§ **Try it**: Copy each entry verbatim, excluding its images.

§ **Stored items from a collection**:

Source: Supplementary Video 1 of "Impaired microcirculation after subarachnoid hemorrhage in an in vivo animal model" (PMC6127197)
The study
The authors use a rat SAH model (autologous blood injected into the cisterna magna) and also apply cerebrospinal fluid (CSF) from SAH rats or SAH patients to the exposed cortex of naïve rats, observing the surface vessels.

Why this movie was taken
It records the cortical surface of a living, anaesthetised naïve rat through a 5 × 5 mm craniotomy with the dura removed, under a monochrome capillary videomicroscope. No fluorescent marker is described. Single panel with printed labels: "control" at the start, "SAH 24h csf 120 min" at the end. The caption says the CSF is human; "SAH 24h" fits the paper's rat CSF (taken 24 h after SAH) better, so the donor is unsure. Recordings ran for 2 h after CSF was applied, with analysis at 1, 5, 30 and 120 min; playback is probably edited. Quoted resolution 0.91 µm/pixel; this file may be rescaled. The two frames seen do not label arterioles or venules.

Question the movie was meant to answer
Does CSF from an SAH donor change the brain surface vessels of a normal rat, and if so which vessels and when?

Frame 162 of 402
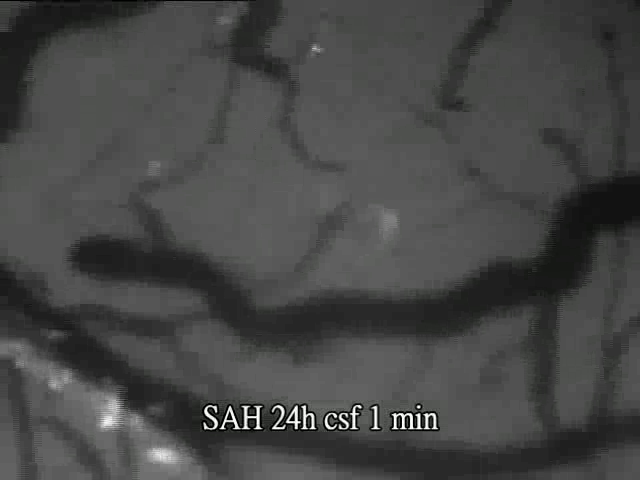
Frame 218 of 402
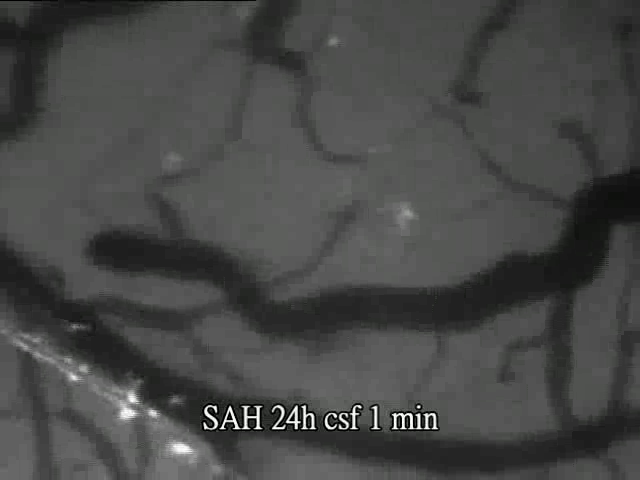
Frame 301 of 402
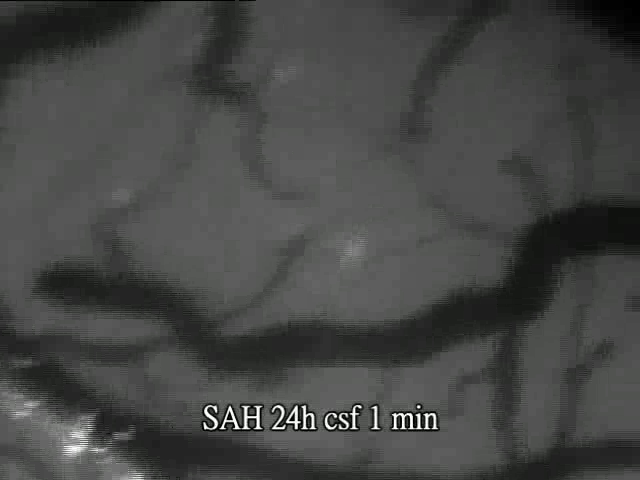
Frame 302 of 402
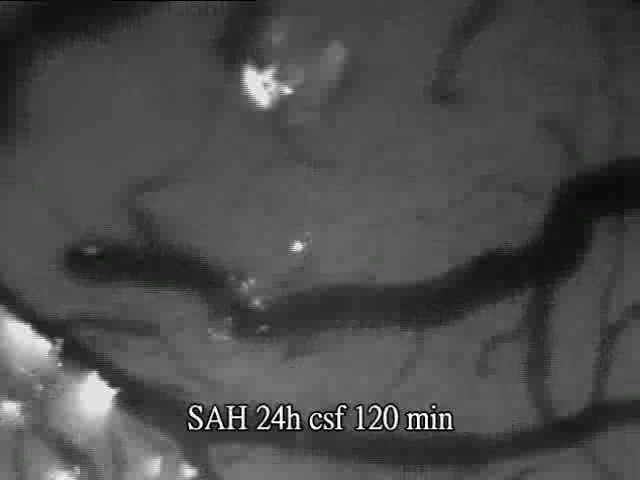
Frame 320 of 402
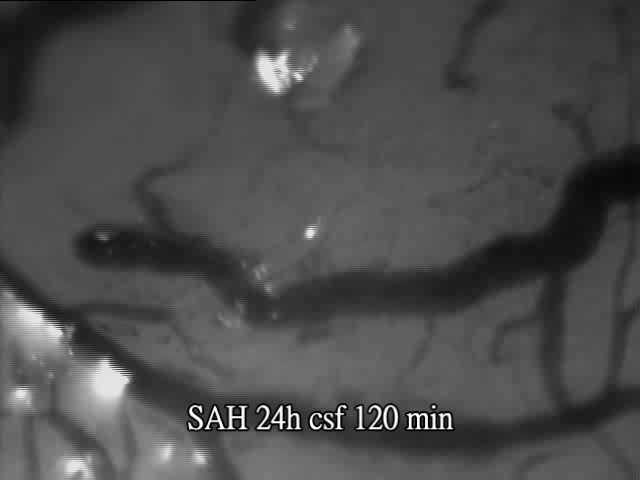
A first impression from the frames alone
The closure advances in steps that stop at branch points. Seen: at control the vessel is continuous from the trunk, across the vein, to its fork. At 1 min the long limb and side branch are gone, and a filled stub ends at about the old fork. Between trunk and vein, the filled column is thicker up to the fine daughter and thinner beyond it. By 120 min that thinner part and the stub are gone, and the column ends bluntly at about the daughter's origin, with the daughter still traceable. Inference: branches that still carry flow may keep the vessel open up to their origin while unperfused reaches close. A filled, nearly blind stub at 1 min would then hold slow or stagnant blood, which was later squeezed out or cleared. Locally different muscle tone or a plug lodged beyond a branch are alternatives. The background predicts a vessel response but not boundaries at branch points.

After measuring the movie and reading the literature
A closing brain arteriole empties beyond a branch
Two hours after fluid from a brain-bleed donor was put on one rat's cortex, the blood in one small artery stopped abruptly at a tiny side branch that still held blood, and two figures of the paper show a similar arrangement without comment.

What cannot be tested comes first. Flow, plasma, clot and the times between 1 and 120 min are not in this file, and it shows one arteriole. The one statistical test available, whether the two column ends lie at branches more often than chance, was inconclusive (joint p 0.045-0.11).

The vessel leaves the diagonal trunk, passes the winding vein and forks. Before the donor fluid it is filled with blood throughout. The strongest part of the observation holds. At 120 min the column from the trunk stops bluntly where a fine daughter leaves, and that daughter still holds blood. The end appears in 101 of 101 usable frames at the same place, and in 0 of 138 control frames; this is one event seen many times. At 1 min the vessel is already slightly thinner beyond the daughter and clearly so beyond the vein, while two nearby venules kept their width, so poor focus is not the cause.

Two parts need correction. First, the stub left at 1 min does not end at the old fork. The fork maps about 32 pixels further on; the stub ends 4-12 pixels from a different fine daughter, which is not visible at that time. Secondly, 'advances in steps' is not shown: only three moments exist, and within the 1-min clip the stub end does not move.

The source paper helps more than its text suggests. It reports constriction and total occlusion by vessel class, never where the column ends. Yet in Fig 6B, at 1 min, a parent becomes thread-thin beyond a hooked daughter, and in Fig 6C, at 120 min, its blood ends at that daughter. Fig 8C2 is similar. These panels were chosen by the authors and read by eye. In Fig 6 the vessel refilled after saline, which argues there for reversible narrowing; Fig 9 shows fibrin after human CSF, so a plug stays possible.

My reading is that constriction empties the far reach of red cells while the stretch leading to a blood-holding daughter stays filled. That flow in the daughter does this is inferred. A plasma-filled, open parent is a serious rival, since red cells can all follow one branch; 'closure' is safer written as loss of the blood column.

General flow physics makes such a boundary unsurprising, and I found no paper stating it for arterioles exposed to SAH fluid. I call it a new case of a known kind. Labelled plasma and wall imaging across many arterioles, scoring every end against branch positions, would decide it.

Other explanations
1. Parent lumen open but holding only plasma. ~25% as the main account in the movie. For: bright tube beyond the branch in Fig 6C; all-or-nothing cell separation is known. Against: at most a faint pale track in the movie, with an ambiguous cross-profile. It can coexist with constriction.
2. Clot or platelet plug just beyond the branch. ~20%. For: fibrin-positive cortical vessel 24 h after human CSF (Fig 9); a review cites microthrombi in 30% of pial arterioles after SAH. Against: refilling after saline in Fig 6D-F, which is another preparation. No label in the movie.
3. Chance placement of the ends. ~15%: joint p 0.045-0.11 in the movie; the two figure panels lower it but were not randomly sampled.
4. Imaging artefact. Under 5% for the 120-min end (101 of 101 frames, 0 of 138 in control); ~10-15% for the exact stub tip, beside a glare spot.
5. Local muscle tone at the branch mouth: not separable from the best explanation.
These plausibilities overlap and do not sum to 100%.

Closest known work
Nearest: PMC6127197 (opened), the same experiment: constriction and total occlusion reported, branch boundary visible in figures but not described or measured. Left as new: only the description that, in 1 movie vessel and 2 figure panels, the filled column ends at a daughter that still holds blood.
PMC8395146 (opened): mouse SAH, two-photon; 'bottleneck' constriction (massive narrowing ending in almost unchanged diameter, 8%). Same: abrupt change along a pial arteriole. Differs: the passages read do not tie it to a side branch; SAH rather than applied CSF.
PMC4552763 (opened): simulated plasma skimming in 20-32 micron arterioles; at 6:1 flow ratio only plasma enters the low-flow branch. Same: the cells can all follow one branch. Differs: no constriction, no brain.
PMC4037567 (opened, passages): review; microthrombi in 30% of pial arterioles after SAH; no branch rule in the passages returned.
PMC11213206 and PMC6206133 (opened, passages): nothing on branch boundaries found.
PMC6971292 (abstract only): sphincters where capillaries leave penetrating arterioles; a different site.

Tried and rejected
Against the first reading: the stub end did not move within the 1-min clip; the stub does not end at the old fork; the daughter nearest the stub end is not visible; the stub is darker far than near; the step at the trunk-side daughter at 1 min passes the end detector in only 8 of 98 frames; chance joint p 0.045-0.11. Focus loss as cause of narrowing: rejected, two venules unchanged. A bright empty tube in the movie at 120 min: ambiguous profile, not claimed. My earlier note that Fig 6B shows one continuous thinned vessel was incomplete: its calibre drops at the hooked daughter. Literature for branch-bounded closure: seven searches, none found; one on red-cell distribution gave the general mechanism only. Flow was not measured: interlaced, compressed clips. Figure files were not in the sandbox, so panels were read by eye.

§ **Solution for this problem**:
Source: Supplementary Video 1 of "Impaired microcirculation after subarachnoid hemorrhage in an in vivo animal model" (PMC6127197)
The study
The authors use a rat SAH model (autologous blood injected into the cisterna magna) and also apply cerebrospinal fluid (CSF) from SAH rats or SAH patients to the exposed cortex of naïve rats, observing the surface vessels.

Why this movie was taken
It records the cortical surface of a living, anaesthetised naïve rat through a 5 × 5 mm craniotomy with the dura removed, under a monochrome capillary videomicroscope. No fluorescent marker is described. Single panel with printed labels: "control" at the start, "SAH 24h csf 120 min" at the end. The caption says the CSF is human; "SAH 24h" fits the paper's rat CSF (taken 24 h after SAH) better, so the donor is unsure. Recordings ran for 2 h after CSF was applied, with analysis at 1, 5, 30 and 120 min; playback is probably edited. Quoted resolution 0.91 µm/pixel; this file may be rescaled. The two frames seen do not label arterioles or venules.

Question the movie was meant to answer
Does CSF from an SAH donor change the brain surface vessels of a normal rat, and if so which vessels and when?

Frame 162 of 402
Frame 218 of 402
Frame 301 of 402
Frame 302 of 402
Frame 320 of 402
A first impression from the frames alone
The closure advances in steps that stop at branch points. Seen: at control the vessel is continuous from the trunk, across the vein, to its fork. At 1 min the long limb and side branch are gone, and a filled stub ends at about the old fork. Between trunk and vein, the filled column is thicker up to the fine daughter and thinner beyond it. By 120 min that thinner part and the stub are gone, and the column ends bluntly at about the daughter's origin, with the daughter still traceable. Inference: branches that still carry flow may keep the vessel open up to their origin while unperfused reaches close. A filled, nearly blind stub at 1 min would then hold slow or stagnant blood, which was later squeezed out or cleared. Locally different muscle tone or a plug lodged beyond a branch are alternatives. The background predicts a vessel response but not boundaries at branch points.

After measuring the movie and reading the literature
A closing brain arteriole empties beyond a branch
Two hours after fluid from a brain-bleed donor was put on one rat's cortex, the blood in one small artery stopped abruptly at a tiny side branch that still held blood, and two figures of the paper show a similar arrangement without comment.

What cannot be tested comes first. Flow, plasma, clot and the times between 1 and 120 min are not in this file, and it shows one arteriole. The one statistical test available, whether the two column ends lie at branches more often than chance, was inconclusive (joint p 0.045-0.11).

The vessel leaves the diagonal trunk, passes the winding vein and forks. Before the donor fluid it is filled with blood throughout. The strongest part of the observation holds. At 120 min the column from the trunk stops bluntly where a fine daughter leaves, and that daughter still holds blood. The end appears in 101 of 101 usable frames at the same place, and in 0 of 138 control frames; this is one event seen many times. At 1 min the vessel is already slightly thinner beyond the daughter and clearly so beyond the vein, while two nearby venules kept their width, so poor focus is not the cause.

Two parts need correction. First, the stub left at 1 min does not end at the old fork. The fork maps about 32 pixels further on; the stub ends 4-12 pixels from a different fine daughter, which is not visible at that time. Secondly, 'advances in steps' is not shown: only three moments exist, and within the 1-min clip the stub end does not move.

The source paper helps more than its text suggests. It reports constriction and total occlusion by vessel class, never where the column ends. Yet in Fig 6B, at 1 min, a parent becomes thread-thin beyond a hooked daughter, and in Fig 6C, at 120 min, its blood ends at that daughter. Fig 8C2 is similar. These panels were chosen by the authors and read by eye. In Fig 6 the vessel refilled after saline, which argues there for reversible narrowing; Fig 9 shows fibrin after human CSF, so a plug stays possible.

My reading is that constriction empties the far reach of red cells while the stretch leading to a blood-holding daughter stays filled. That flow in the daughter does this is inferred. A plasma-filled, open parent is a serious rival, since red cells can all follow one branch; 'closure' is safer written as loss of the blood column.

General flow physics makes such a boundary unsurprising, and I found no paper stating it for arterioles exposed to SAH fluid. I call it a new case of a known kind. Labelled plasma and wall imaging across many arterioles, scoring every end against branch positions, would decide it.

Other explanations
1. Parent lumen open but holding only plasma. ~25% as the main account in the movie. For: bright tube beyond the branch in Fig 6C; all-or-nothing cell separation is known. Against: at most a faint pale track in the movie, with an ambiguous cross-profile. It can coexist with constriction.
2. Clot or platelet plug just beyond the branch. ~20%. For: fibrin-positive cortical vessel 24 h after human CSF (Fig 9); a review cites microthrombi in 30% of pial arterioles after SAH. Against: refilling after saline in Fig 6D-F, which is another preparation. No label in the movie.
3. Chance placement of the ends. ~15%: joint p 0.045-0.11 in the movie; the two figure panels lower it but were not randomly sampled.
4. Imaging artefact. Under 5% for the 120-min end (101 of 101 frames, 0 of 138 in control); ~10-15% for the exact stub tip, beside a glare spot.
5. Local muscle tone at the branch mouth: not separable from the best explanation.
These plausibilities overlap and do not sum to 100%.

Closest known work
Nearest: PMC6127197 (opened), the same experiment: constriction and total occlusion reported, branch boundary visible in figures but not described or measured. Left as new: only the description that, in 1 movie vessel and 2 figure panels, the filled column ends at a daughter that still holds blood.
PMC8395146 (opened): mouse SAH, two-photon; 'bottleneck' constriction (massive narrowing ending in almost unchanged diameter, 8%). Same: abrupt change along a pial arteriole. Differs: the passages read do not tie it to a side branch; SAH rather than applied CSF.
PMC4552763 (opened): simulated plasma skimming in 20-32 micron arterioles; at 6:1 flow ratio only plasma enters the low-flow branch. Same: the cells can all follow one branch. Differs: no constriction, no brain.
PMC4037567 (opened, passages): review; microthrombi in 30% of pial arterioles after SAH; no branch rule in the passages returned.
PMC11213206 and PMC6206133 (opened, passages): nothing on branch boundaries found.
PMC6971292 (abstract only): sphincters where capillaries leave penetrating arterioles; a different site.

Tried and rejected
Against the first reading: the stub end did not move within the 1-min clip; the stub does not end at the old fork; the daughter nearest the stub end is not visible; the stub is darker far than near; the step at the trunk-side daughter at 1 min passes the end detector in only 8 of 98 frames; chance joint p 0.045-0.11. Focus loss as cause of narrowing: rejected, two venules unchanged. A bright empty tube in the movie at 120 min: ambiguous profile, not claimed. My earlier note that Fig 6B shows one continuous thinned vessel was incomplete: its calibre drops at the hooked daughter. Literature for branch-bounded closure: seven searches, none found; one on red-cell distribution gave the general mechanism only. Flow was not measured: interlaced, compressed clips. Figure files were not in the sandbox, so panels were read by eye.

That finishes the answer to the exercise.